- Raw data -
────────────────────

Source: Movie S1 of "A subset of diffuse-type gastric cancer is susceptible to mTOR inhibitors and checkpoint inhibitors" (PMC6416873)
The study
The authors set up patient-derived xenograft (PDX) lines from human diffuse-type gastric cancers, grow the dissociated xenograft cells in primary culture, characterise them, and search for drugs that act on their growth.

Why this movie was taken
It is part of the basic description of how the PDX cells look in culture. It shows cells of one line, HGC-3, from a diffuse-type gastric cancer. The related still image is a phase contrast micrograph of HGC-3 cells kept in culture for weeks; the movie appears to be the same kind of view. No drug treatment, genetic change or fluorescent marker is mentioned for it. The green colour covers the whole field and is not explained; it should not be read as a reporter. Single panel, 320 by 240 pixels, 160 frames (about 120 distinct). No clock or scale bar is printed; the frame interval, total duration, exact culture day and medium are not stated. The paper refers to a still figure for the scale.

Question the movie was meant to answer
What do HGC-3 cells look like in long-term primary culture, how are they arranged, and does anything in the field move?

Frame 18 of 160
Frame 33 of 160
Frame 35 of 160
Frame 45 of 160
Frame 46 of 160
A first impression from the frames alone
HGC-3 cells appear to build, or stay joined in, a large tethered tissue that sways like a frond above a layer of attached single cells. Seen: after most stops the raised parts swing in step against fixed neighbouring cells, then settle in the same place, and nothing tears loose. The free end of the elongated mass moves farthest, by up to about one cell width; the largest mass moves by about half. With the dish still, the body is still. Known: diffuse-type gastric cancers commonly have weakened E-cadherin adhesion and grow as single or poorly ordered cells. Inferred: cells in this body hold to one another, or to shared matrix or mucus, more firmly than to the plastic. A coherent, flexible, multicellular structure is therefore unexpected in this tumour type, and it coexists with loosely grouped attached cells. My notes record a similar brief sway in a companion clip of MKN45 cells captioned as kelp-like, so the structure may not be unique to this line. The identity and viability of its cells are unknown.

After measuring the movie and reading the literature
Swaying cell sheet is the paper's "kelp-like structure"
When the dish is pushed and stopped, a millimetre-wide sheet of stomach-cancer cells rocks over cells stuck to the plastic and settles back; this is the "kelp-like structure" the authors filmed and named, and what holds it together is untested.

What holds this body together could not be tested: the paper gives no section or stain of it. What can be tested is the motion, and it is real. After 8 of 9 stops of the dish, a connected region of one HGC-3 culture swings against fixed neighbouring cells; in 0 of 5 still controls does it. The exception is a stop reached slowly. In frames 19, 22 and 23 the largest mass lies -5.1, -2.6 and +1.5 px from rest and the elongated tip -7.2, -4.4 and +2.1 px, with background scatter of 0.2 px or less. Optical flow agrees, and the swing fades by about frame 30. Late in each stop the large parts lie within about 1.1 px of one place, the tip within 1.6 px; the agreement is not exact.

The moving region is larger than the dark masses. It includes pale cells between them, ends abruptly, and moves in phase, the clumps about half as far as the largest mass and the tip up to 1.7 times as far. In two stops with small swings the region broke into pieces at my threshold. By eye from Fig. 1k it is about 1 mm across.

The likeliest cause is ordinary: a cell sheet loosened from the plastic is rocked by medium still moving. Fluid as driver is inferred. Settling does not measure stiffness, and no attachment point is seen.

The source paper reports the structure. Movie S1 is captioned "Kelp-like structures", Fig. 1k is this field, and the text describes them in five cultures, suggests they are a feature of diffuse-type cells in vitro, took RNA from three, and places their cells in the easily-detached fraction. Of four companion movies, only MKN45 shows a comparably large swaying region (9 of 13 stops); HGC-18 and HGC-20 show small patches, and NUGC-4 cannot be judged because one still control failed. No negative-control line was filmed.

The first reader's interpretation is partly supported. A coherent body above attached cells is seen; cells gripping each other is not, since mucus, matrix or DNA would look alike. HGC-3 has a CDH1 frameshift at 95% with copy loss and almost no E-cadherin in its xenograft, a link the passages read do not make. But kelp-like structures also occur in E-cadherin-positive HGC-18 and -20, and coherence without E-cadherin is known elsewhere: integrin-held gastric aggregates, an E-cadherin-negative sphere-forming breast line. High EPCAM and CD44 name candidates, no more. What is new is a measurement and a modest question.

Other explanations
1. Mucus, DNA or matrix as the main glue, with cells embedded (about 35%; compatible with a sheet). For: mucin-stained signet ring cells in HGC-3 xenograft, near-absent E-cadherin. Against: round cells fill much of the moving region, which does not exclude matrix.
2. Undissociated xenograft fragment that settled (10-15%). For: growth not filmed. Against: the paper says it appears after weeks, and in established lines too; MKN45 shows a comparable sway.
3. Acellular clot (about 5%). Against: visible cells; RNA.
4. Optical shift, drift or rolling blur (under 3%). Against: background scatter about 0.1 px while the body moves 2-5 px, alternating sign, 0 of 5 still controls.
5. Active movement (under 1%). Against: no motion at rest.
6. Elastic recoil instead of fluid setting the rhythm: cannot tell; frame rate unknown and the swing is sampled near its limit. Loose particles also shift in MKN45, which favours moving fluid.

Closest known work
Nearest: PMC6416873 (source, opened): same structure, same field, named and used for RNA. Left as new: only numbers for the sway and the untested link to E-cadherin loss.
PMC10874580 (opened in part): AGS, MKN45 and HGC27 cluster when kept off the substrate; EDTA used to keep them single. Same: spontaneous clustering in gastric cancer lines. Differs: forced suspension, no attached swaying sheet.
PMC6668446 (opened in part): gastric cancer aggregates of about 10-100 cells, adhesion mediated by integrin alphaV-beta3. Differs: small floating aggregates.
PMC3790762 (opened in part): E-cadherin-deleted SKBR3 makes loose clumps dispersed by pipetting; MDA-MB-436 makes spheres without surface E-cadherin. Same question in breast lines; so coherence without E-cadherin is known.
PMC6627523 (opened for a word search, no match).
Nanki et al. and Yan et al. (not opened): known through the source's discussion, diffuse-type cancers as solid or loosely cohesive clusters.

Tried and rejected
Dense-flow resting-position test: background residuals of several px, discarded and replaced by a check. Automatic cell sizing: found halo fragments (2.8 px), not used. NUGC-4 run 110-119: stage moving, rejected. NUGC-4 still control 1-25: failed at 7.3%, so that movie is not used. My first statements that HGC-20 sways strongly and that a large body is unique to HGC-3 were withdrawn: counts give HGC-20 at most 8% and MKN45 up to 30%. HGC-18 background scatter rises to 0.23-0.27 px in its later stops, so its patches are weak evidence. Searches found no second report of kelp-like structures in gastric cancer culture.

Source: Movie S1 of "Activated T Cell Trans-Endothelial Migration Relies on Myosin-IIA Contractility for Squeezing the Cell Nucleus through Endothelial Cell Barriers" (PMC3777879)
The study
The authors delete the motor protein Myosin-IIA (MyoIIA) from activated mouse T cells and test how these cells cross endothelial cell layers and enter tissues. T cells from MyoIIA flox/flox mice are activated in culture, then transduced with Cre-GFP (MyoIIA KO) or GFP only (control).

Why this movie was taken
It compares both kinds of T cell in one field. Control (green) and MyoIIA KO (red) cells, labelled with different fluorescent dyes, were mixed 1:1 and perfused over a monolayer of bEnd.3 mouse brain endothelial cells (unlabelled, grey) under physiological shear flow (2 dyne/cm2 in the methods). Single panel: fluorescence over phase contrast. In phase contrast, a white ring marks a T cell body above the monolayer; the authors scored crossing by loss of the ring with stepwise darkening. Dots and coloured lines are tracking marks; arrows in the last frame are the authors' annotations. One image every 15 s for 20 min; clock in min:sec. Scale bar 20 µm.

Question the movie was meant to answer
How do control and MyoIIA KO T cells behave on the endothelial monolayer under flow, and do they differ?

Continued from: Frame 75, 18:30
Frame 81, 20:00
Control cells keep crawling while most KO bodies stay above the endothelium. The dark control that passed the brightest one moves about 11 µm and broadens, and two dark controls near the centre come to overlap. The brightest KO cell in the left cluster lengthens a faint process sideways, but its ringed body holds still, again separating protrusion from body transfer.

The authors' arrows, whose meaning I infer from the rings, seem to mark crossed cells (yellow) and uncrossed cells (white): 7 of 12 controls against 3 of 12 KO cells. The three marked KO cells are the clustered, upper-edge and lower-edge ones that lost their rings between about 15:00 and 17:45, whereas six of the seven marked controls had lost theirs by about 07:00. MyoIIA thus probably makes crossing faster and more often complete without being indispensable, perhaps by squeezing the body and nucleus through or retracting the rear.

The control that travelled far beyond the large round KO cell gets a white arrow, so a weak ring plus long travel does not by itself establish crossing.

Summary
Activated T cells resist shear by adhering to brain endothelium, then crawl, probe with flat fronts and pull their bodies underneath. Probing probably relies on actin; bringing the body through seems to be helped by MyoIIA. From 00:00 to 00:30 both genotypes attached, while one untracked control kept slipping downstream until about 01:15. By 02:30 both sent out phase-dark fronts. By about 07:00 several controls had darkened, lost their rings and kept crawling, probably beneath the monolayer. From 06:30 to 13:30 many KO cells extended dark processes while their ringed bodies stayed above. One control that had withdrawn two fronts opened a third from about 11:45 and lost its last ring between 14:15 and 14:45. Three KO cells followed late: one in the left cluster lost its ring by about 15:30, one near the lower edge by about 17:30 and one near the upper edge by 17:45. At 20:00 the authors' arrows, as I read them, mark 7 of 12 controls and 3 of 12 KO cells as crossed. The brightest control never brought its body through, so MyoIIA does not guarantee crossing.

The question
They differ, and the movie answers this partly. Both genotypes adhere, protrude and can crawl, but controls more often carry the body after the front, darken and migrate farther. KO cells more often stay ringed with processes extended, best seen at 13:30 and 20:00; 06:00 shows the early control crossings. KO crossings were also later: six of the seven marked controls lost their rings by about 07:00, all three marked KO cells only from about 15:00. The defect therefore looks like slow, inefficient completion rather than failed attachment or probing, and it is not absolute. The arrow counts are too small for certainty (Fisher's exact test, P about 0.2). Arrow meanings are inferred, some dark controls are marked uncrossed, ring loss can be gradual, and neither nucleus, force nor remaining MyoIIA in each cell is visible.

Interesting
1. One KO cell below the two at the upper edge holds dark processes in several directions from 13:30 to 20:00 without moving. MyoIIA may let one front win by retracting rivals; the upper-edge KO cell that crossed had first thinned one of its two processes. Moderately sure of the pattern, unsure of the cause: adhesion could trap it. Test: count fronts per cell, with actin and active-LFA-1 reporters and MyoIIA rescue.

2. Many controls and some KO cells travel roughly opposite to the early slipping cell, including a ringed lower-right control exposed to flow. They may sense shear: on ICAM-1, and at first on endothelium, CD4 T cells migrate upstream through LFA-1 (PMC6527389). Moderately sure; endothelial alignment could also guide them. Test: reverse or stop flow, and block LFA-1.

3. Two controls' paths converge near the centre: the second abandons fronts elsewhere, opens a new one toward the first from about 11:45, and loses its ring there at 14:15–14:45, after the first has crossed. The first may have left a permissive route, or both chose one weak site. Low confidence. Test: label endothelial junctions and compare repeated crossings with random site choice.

────────────────────

From the data above, output only the lines between the line containing "It is part of" and the line containing "Frame 46 of 160", inclusive, exactly as written.

It is part of the basic description of how the PDX cells look in culture. It shows cells of one line, HGC-3, from a diffuse-type gastric cancer. The related still image is a phase contrast micrograph of HGC-3 cells kept in culture for weeks; the movie appears to be the same kind of view. No drug treatment, genetic change or fluorescent marker is mentioned for it. The green colour covers the whole field and is not explained; it should not be read as a reporter. Single panel, 320 by 240 pixels, 160 frames (about 120 distinct). No clock or scale bar is printed; the frame interval, total duration, exact culture day and medium are not stated. The paper refers to a still figure for the scale.

Question the movie was meant to answer
What do HGC-3 cells look like in long-term primary culture, how are they arranged, and does anything in the field move?

Frame 18 of 160
Frame 33 of 160
Frame 35 of 160
Frame 45 of 160
Frame 46 of 160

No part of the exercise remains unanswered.